Materials provided:
Start of Block

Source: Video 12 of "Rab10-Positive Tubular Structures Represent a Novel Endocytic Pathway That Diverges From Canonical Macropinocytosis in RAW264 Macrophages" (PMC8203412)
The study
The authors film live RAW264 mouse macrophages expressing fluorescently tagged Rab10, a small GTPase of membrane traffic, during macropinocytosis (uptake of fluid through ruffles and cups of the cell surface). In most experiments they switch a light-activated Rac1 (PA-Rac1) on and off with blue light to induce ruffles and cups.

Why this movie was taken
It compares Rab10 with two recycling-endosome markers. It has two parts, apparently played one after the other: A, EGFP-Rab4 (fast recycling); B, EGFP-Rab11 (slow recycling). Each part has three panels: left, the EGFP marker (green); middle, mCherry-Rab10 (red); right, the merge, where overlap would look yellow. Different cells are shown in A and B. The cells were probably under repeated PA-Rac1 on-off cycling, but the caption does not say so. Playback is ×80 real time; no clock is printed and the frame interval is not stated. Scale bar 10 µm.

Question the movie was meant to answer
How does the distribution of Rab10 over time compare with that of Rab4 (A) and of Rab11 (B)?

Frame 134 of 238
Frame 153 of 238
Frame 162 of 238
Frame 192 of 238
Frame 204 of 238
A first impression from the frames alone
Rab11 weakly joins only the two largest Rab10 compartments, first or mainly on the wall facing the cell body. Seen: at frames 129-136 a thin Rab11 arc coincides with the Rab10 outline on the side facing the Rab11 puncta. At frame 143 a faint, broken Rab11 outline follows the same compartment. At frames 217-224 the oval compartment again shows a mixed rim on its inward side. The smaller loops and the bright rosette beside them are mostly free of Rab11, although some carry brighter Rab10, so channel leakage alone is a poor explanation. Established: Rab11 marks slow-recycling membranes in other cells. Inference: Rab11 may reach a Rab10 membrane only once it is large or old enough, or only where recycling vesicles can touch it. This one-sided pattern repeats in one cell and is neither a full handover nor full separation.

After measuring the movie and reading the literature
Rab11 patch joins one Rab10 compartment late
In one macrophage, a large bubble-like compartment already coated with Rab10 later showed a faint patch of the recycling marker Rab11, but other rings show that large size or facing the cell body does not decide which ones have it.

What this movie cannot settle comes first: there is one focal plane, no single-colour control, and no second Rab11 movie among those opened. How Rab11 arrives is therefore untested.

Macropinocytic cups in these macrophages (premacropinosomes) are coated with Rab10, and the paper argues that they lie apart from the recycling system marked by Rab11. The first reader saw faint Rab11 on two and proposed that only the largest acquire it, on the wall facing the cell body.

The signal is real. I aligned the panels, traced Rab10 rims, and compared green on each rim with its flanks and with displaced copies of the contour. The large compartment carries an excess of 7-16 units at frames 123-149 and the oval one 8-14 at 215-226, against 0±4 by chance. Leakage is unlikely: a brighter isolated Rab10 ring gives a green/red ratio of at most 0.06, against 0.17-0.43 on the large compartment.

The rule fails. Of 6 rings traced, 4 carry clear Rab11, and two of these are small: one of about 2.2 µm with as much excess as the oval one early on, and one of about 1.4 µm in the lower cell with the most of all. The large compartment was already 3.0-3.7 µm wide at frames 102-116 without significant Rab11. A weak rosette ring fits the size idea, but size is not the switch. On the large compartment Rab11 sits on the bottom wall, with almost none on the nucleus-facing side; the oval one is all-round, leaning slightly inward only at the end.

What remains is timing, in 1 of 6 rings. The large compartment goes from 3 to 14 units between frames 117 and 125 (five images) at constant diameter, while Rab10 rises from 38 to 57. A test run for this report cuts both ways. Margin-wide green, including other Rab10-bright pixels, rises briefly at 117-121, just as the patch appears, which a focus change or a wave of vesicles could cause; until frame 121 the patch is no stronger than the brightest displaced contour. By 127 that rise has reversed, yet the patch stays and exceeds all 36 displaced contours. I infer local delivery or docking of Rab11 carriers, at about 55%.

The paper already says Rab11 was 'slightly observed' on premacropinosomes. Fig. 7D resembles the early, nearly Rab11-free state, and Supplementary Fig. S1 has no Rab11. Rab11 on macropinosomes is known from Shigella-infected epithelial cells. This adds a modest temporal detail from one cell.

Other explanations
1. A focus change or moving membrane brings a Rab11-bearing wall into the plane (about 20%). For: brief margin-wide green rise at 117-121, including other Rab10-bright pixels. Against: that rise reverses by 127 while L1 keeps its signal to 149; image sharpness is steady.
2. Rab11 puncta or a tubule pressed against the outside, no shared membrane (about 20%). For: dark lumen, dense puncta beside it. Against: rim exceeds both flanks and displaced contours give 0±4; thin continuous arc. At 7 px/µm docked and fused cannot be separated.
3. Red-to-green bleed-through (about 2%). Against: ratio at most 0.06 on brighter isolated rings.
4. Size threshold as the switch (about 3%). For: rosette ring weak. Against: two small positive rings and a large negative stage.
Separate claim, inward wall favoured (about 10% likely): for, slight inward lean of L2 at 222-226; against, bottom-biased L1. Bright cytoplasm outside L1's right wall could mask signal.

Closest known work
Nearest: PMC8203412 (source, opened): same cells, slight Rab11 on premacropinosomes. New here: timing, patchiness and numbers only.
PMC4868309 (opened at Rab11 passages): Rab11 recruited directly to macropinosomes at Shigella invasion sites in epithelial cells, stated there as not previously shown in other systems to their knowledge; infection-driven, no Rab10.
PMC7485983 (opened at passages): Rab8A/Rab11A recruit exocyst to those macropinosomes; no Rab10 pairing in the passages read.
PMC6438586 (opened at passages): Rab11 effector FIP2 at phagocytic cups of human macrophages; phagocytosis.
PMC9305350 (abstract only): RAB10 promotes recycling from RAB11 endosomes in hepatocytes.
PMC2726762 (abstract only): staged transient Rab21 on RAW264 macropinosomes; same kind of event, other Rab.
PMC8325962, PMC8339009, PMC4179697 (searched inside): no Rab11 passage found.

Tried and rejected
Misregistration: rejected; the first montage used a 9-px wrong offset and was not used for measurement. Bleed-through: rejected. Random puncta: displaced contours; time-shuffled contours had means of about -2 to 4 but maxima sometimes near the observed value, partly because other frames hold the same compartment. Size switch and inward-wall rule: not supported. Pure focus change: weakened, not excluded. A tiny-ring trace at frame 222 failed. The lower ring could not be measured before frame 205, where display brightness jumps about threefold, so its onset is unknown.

End of Block

Exercise details: Extract exactly the leading lines of the data, stopping at and including the line with "Why this movie was taken".

Expected output:
Source: Video 12 of "Rab10-Positive Tubular Structures Represent a Novel Endocytic Pathway That Diverges From Canonical Macropinocytosis in RAW264 Macrophages" (PMC8203412)
The study
The authors film live RAW264 mouse macrophages expressing fluorescently tagged Rab10, a small GTPase of membrane traffic, during macropinocytosis (uptake of fluid through ruffles and cups of the cell surface). In most experiments they switch a light-activated Rac1 (PA-Rac1) on and off with blue light to induce ruffles and cups.

Why this movie was taken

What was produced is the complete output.